Photo By Heather Coit/The News-Gazette

URBANA — Talk about being caught between a rock and a hard place.

Marine Cpl. Joseph Smith was sleeping in a depot with tons of ammunition and barrels of airplane fuel on Okinawa in 1945.

On one side: the air base, where planes took off every morning to bomb Japan. On the other: a harbor full of American ships.

“There was lots of shooting. Bedlam. We were behind the lines perhaps a mile, and there was constant fighting,” recalls Smith, now 91 and living in Urbana.

“Sometimes we were mostly afraid of being shot by a nervous Marine,” when the sirens went off and word came that the Japanese had broken through the lines near the air base.

The Japanese knew they were losing World War II, and their efforts had quite literally become suicidal — kamikaze planes where the pilot took off with no hopes of returning alive.

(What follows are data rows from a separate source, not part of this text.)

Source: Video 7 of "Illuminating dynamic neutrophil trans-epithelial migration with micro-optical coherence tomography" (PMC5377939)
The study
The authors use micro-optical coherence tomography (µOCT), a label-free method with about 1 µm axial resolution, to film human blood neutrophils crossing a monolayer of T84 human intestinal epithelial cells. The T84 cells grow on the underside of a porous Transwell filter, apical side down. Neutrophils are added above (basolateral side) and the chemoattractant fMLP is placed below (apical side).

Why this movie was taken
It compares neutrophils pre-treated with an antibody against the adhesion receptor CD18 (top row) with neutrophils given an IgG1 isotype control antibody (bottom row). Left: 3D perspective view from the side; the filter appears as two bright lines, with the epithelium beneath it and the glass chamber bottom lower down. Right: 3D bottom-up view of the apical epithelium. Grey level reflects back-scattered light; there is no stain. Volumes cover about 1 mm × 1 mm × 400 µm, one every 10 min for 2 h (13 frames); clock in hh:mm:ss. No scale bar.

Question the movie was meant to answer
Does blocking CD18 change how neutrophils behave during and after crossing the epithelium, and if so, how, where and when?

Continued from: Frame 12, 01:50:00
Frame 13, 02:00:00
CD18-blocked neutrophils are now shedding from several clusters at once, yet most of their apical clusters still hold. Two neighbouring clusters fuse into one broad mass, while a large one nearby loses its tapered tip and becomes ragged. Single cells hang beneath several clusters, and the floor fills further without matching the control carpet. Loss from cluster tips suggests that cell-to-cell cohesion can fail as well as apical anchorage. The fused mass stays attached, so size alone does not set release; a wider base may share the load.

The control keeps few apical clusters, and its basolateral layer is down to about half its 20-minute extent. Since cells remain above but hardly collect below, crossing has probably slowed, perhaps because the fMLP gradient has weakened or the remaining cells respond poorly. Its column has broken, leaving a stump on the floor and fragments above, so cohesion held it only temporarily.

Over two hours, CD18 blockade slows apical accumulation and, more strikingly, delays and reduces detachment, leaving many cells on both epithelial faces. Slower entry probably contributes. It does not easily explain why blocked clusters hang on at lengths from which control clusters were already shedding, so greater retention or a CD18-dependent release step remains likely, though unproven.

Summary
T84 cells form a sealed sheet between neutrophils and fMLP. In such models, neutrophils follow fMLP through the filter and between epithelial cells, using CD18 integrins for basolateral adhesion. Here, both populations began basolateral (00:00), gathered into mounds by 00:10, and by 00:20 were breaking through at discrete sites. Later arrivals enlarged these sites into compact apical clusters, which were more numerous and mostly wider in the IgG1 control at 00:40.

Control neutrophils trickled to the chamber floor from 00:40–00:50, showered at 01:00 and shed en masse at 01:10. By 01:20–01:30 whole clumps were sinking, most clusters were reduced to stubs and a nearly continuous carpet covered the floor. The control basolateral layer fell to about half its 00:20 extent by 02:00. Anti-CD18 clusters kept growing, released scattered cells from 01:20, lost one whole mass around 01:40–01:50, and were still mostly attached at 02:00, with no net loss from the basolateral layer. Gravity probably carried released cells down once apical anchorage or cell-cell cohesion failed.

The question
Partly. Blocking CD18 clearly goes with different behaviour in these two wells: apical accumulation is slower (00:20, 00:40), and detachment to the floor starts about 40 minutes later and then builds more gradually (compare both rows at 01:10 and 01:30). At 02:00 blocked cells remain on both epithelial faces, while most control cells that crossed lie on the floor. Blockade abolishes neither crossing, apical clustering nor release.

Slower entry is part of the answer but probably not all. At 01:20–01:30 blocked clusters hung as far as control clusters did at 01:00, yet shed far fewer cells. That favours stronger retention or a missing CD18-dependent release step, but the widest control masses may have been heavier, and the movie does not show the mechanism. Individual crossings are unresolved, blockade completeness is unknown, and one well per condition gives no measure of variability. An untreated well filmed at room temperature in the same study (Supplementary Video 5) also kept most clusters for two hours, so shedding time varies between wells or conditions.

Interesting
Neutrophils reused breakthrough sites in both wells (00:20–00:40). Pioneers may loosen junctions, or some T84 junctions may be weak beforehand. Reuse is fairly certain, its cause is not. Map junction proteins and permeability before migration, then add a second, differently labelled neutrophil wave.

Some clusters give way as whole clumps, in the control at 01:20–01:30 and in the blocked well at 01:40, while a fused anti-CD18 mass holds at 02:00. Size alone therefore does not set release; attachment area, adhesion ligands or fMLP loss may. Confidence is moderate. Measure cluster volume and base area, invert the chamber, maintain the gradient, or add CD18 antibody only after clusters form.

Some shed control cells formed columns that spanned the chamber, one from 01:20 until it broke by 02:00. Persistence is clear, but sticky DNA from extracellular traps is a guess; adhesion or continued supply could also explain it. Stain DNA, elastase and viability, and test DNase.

“It seemed like every night. They would take any target they could get, preferably a ship or a group of bombers,” he recalls.

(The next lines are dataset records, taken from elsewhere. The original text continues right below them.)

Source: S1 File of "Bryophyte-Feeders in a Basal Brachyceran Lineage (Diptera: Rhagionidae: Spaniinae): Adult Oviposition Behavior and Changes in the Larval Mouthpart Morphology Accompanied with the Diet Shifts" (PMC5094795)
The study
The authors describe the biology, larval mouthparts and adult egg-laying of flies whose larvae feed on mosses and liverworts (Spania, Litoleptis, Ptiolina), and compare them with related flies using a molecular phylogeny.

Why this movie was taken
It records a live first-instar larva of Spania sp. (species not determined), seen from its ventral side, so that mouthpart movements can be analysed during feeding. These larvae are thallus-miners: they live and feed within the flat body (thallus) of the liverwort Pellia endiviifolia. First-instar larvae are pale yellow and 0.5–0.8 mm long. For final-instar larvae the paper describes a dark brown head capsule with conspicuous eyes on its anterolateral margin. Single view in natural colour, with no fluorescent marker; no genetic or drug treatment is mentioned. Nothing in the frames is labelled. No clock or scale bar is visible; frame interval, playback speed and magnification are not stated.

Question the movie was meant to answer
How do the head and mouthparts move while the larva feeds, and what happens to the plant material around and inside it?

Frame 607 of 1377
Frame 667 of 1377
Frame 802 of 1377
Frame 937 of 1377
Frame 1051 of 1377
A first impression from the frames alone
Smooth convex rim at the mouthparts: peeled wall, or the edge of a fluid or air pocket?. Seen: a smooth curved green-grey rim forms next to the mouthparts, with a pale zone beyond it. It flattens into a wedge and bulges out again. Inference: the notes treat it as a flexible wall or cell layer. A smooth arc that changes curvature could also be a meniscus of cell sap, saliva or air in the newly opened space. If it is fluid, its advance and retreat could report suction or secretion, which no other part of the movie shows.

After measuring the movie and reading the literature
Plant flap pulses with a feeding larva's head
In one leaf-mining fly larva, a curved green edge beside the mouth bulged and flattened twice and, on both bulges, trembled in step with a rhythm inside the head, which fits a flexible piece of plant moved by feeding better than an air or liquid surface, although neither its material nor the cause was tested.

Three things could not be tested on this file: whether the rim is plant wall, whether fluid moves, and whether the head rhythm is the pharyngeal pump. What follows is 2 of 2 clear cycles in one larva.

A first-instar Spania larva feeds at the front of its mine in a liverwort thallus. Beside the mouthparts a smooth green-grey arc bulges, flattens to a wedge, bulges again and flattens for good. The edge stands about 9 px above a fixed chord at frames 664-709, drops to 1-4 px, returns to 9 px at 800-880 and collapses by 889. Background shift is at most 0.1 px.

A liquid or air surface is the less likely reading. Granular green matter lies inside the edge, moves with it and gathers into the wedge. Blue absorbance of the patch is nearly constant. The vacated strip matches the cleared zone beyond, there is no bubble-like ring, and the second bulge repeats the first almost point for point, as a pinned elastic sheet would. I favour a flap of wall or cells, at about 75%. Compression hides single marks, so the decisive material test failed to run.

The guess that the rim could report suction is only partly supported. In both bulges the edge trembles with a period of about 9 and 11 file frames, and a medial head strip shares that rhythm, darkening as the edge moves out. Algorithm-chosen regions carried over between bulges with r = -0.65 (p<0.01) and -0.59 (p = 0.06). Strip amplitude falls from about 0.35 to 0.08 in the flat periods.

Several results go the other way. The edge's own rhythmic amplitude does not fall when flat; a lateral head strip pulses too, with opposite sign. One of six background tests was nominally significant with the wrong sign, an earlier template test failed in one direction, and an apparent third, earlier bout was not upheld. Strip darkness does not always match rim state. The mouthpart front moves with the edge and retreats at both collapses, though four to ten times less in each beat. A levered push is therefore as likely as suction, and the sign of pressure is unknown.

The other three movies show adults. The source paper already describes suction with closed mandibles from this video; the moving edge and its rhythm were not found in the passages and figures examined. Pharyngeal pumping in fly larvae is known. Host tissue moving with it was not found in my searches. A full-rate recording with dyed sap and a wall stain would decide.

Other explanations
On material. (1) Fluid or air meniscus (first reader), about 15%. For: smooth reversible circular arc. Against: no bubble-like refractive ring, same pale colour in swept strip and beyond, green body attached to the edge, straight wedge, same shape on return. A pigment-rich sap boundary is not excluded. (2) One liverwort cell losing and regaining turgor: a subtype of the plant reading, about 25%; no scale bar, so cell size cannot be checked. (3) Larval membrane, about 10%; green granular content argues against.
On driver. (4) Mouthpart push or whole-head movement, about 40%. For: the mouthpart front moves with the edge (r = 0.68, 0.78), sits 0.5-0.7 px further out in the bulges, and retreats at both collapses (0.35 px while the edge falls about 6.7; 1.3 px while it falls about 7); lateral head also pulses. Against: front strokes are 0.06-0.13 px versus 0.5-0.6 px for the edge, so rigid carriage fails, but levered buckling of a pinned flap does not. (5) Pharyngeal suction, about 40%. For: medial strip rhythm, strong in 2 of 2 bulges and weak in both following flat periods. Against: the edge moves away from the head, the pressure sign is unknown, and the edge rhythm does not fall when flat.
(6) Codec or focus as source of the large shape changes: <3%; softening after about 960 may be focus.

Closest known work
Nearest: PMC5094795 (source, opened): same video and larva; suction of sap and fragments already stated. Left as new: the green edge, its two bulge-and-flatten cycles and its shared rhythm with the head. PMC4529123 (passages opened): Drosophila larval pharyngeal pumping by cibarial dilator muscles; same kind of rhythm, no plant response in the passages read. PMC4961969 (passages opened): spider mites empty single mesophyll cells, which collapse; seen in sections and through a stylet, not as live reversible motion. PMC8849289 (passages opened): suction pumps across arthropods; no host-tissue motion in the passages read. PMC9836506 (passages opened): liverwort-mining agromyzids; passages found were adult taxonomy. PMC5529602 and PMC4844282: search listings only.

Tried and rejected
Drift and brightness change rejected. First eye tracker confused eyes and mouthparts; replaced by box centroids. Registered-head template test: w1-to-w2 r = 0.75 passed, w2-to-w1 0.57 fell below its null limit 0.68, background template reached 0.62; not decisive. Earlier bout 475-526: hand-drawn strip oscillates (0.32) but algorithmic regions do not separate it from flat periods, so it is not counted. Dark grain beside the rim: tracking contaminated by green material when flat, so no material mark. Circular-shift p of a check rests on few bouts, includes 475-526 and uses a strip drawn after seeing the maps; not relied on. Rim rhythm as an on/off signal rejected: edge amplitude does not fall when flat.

“We hoped they were good at their job,” he joked, because an ammo dump could also be very attractive if it was impossible to get a ship.

Smith was in his bunk when a bomb smashed into a fuel dump.

“Barrels of 100-octane airplane fuel blew up,” he says. “The barrels were flying in the air. Pow!”

Only one man was wounded, and he only got a scratch. Smith’s fellow Marines joked about the easy Purple Heart.

Born in Illinois, Smith grew up in Boston and still has something of a Harvard accent he earned the hard way.

With a bachelor’s degree from Howard University and a master’s from Harvard with a specialization in the American novel, Smith taught in Michigan before the University of Illinois.

The GI Bill paid for his education and gave him a career, so he still bristles when he hears people complain about “big government.”

Smith began his career at the UI in 1964. In 1978, he was named assistant vice chancellor for academic affairs, director of affirmative action and associate professor of English.

But he was only one year out of high school when he was about to be drafted into the Army in 1943. He figured he’d be a truck driver; there weren’t many options for black soldiers.

A Marine recruiter pulled him out of line.

“Joseph Smith, you’re just the man I’m looking for,” he said.

The recruiter told him that Smith’s high school degree made him something special, and that the Marines could find a place for him.

Smith knew the Marines were part of the Navy, and the Navy would probably use him as a cook. But he hoped the Marines would give him something else to do.

“I wasn’t savvy enough to ask about integration,” he said. “Contrary to my Boston way of life, these were Southern mores.”

He was sent to Camp Lejeune in North Carolina, where black men had their own barracks. There was punishment duty, such as standing at attention at night in civvies — underwear — while mosquitoes made a meal of them.

From New Orleans, they were shipped out on an LST, a very small landing craft, to New Caledonia, then Guadalcanal, newly taken back by the U.S.

“The trip took months,” he says.

Smith was at Okinawa until the war ended. Like others, he was relieved when two atomic bombs ended the war in the Pacific.

“Years later, I felt qualms, but at the time we were happy. We’d seen a lot of planes taking off to bomb Japan, and we weren’t sure how these were different,” Smith says.

Married 64 years, he has three children, one recently deceased.